Task material>
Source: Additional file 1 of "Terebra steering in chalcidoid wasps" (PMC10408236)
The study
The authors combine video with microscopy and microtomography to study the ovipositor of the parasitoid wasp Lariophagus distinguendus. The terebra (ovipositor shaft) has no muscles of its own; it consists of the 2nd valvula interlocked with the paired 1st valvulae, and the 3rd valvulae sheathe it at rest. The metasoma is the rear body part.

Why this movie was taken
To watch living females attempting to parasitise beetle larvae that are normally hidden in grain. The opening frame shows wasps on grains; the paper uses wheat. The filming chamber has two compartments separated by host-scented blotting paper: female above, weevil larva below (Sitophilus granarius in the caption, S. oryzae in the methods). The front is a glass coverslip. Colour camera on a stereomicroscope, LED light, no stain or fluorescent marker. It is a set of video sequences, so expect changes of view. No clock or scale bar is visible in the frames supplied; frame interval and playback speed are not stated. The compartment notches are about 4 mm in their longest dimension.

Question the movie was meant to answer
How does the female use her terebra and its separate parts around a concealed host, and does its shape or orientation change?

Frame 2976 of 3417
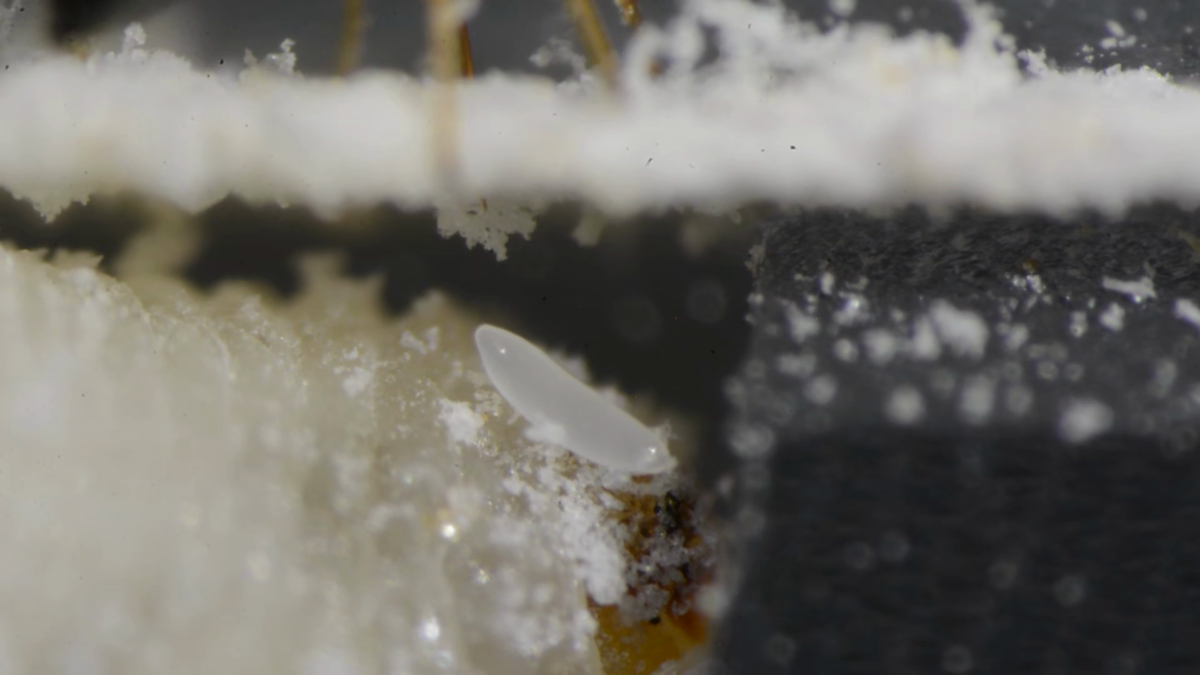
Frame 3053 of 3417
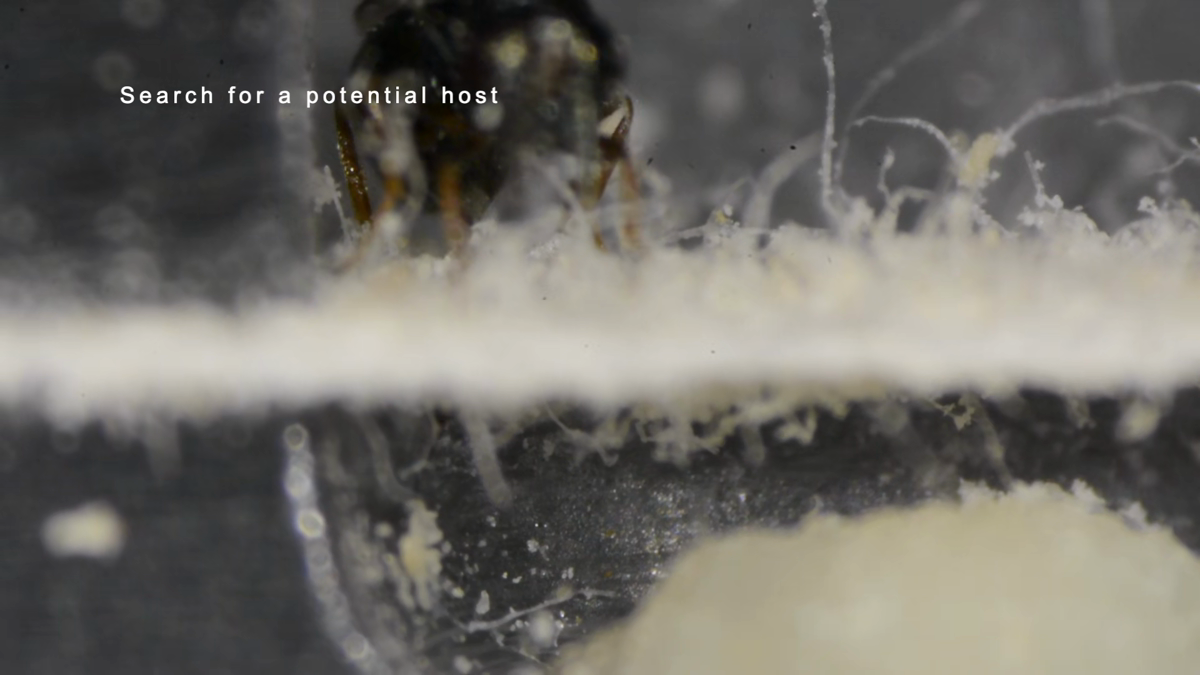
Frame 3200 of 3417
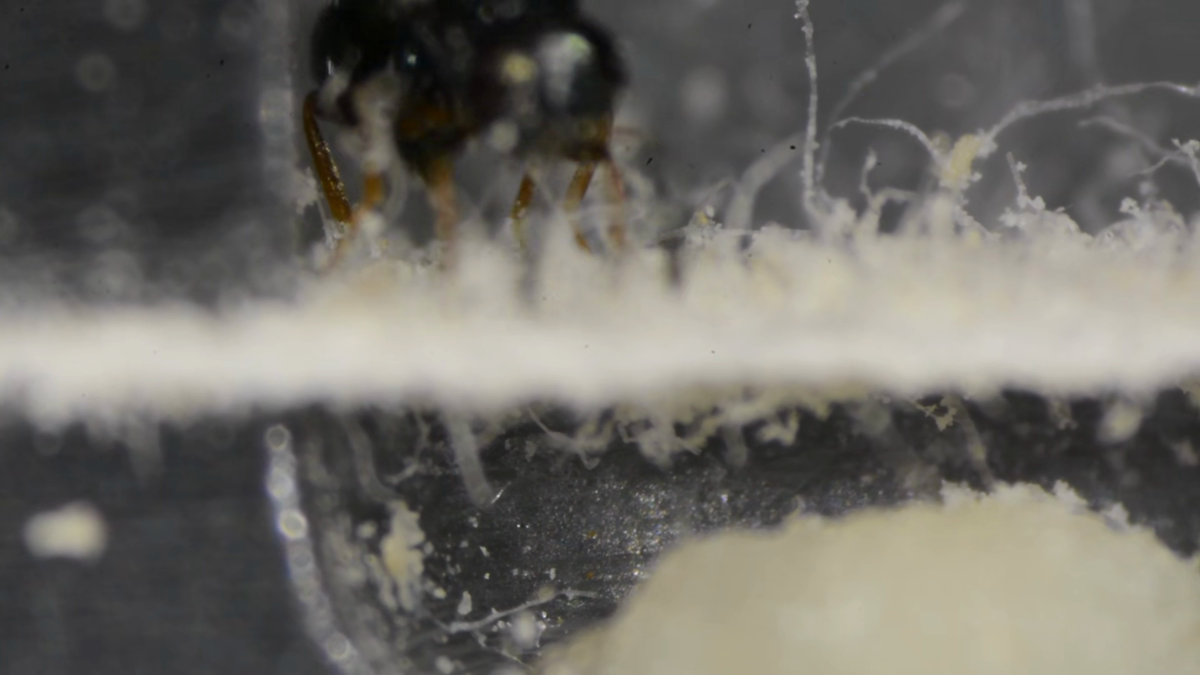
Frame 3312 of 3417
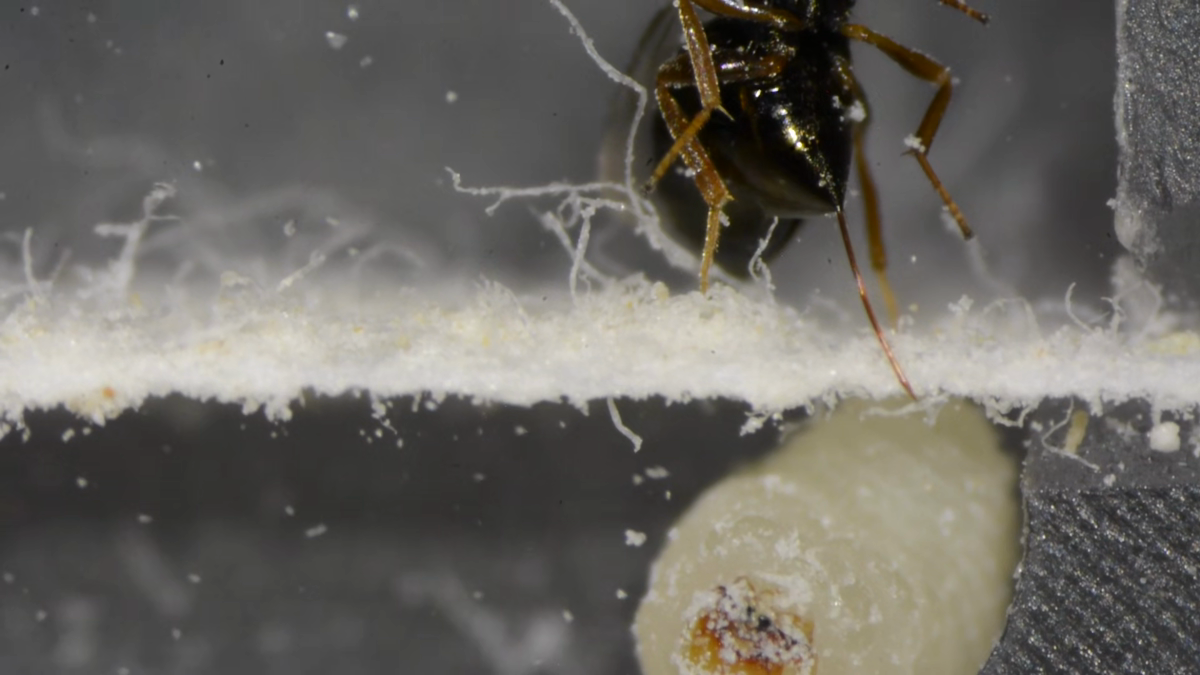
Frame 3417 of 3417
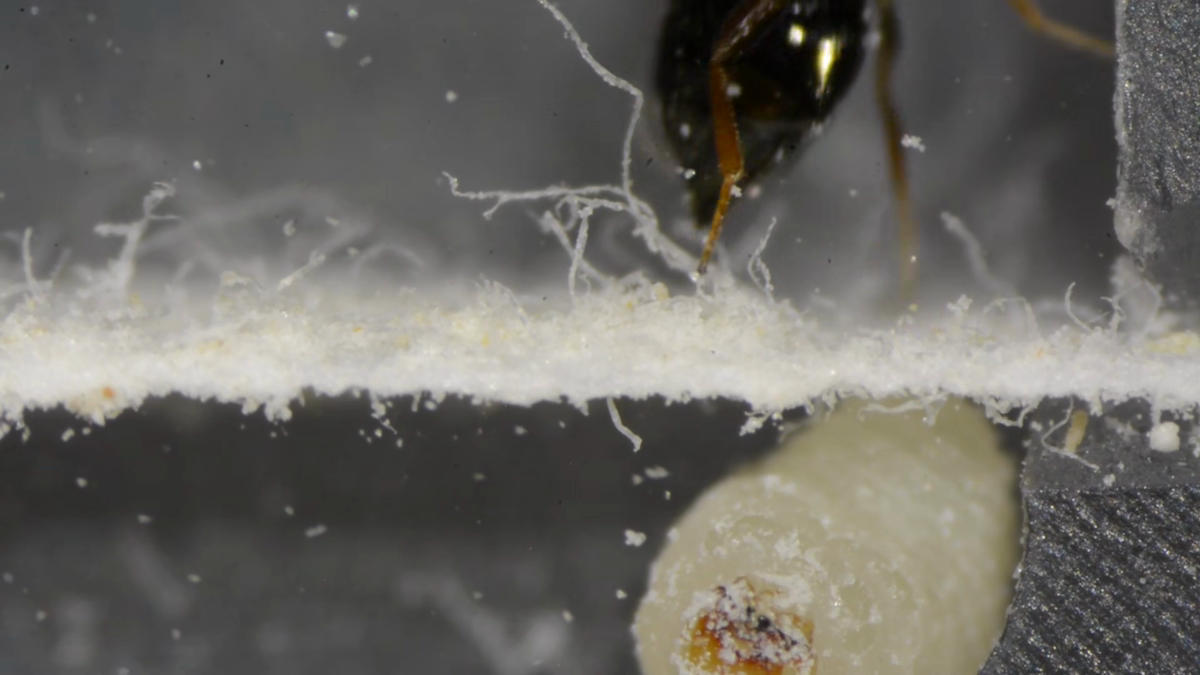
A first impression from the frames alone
Terebra reverses its curvature while metasoma and legs stay nearly still. Seen: the distal shaft curves down, bows toward the chamber wall, then curves down again and reaches further, while the wedge and the planted leg hardly move. Earlier sequences also show opposite bends over a host (391-673, 2538-2689). Known: the shaft has no muscles of its own. Inference: shape is controlled remotely, probably by offsetting the 1st valvulae against the 2nd. Pivoting at the hole cannot reverse a bend. Host or glass pressure and rotation of a pre-curved shaft remain alternatives.

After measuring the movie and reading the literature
Wasp's muscle-free egg-laying shaft bends both ways
One living parasitoid wasp repeatedly flips the bend of the free end of her ovipositor shaft while the part nearer her body changes little, which is real but is the published subject of the paper the movie comes from.

First, what cannot be tested: there is one camera view, no free-hanging shaft and no manipulation of the valvulae. What bends the shaft is therefore inferred, not shown.

What is seen is real. The terebra has no muscles inside it, yet in the last sequence its free end bends one way and then the other over the host. In 6 of 13 traced frames the bend is clear: away from the wall in 3349 and 3373 (-18, -17 degrees), toward it in 3367, 3379, 3385 and 3397 (+36, +11, +20, +18). Shaking the end points never changed these signs (60 of 60 each). The shaft crosses the paper within 4 pixels throughout, so the camera and simple pivoting are not enough. This is one sequence of one female.

The first description needs correcting. The metasoma is not still: its wedge shifts by tens of pixels, and about 14 in the sharpest reversal, although its height does not predict the bend in this small sample. The second downward bow does not reach further; the greatest reach is earlier, with the shaft nearly straight.

Opposite bends also occur in two earlier sequences, one traced (-41 degrees at 2587, +33 at 2611) and one by eye. The paper's other movies are anatomy only.

The best explanation is remote steering by metasomal muscles. The evidence on contact is split: two of four wall-ward bends stop 44 and 62 pixels short of the wall, but the other two, including the largest, end at it. Both away bends have the tip over the larva. Contact probably adds to some bends, and axial rotation of a curved shaft cannot be separated.

Sliding the 1st valvulae against the 2nd, the first reader's suggestion, is not supported as the cause. Long frames, probably with protracted 1st valvulae, are straight or bent, and short frames bend either way; a weak lean toward wall-ward bends in longer frames is not significant (p 0.12). A left-right offset remains invisible.

The source paper, opened, is the nearest known result and reports this behaviour: steering independent of the metasoma, opposite bends in Fig. 2e-l, the split 2nd valvula in Figs 3 and 4, its muscles in Fig. 6 and the mechanism in Fig. 7. It rejects interaction between 1st and 2nd valvulae. Left as new is a curvature trace, and the note that only the free end reverses, which the paper edge may explain.

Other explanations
1) Tip contact. For: tip at the wall in 3337, 3367, 3397, tip over the larva in 3349 and 3373; authors allow some passive deflection on the host. Against: 2 of 4 wall-ward bends stop 44-62 px short; 3337 is at the wall with only +4. About 20% as main cause, likely an amplifier of +36.
2) Axial rotation of a permanently curved shaft. For: glints shift; authors report rotations up to 90 degrees. Against: unequal bends (+36, -18) and near-straight, fairly sharp 3355 and 3391, both weak. About 15% as sole cause; probably contributes.
3) Metasoma displacement or pivoting alone. Cannot make an S-shape at a fixed crossing point; below 5%, though metasoma does move 14 px in the main reversal.
4) Sliding of 1st against 2nd valvulae: rejected by the authors, no significant length effect here; about 10%, left-right offset untested.
5) Drift, splice or focus: excluded for 3307-3415.
Percentages overlap because 1-2 can add to active steering.

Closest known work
PMC10408236 (opened; source): same species, movie and conclusion. Left as new: only a frame-by-frame curvature trace in one female and the note that the proximal part keeps one curvature sign. PMC12376389 (opened, keyword passages): encyrtid Microterys flavus, same split 2nd valvula and muscles, internal bending not visible, steering mainly by metasoma position; credits L. distinguendus steering to the 2023 paper. PMC12374996 (abstract only): wasp-inspired steerable needle with a prebent segment. PMC5604017 and PMC7379267 (braconid steering; review) are not in the open collection, known only as cited.

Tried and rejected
Drift or splice. End-point error as source of the sign flips: rejected for the 6 clear bends, not for 3343, 3355, 3403. My earlier 'at least four' sign changes: reduced to 3 clear ones. Wedge height or base angle as driver: no correlation, low power. Length as driver: not significant. Rotation from length changes: not discriminating at such small bends. Metasoma phase correlation is unreliable where glints change, so the hand-read wedge tip was used. Not possible: depth, contact force, valvula offset, frames between every 6th.

The problem> Give back exactly the material above from its opening line to the line bearing "Why this movie was taken".

Answer box>
Source: Additional file 1 of "Terebra steering in chalcidoid wasps" (PMC10408236)
The study
The authors combine video with microscopy and microtomography to study the ovipositor of the parasitoid wasp Lariophagus distinguendus. The terebra (ovipositor shaft) has no muscles of its own; it consists of the 2nd valvula interlocked with the paired 1st valvulae, and the 3rd valvulae sheathe it at rest. The metasoma is the rear body part.

Why this movie was taken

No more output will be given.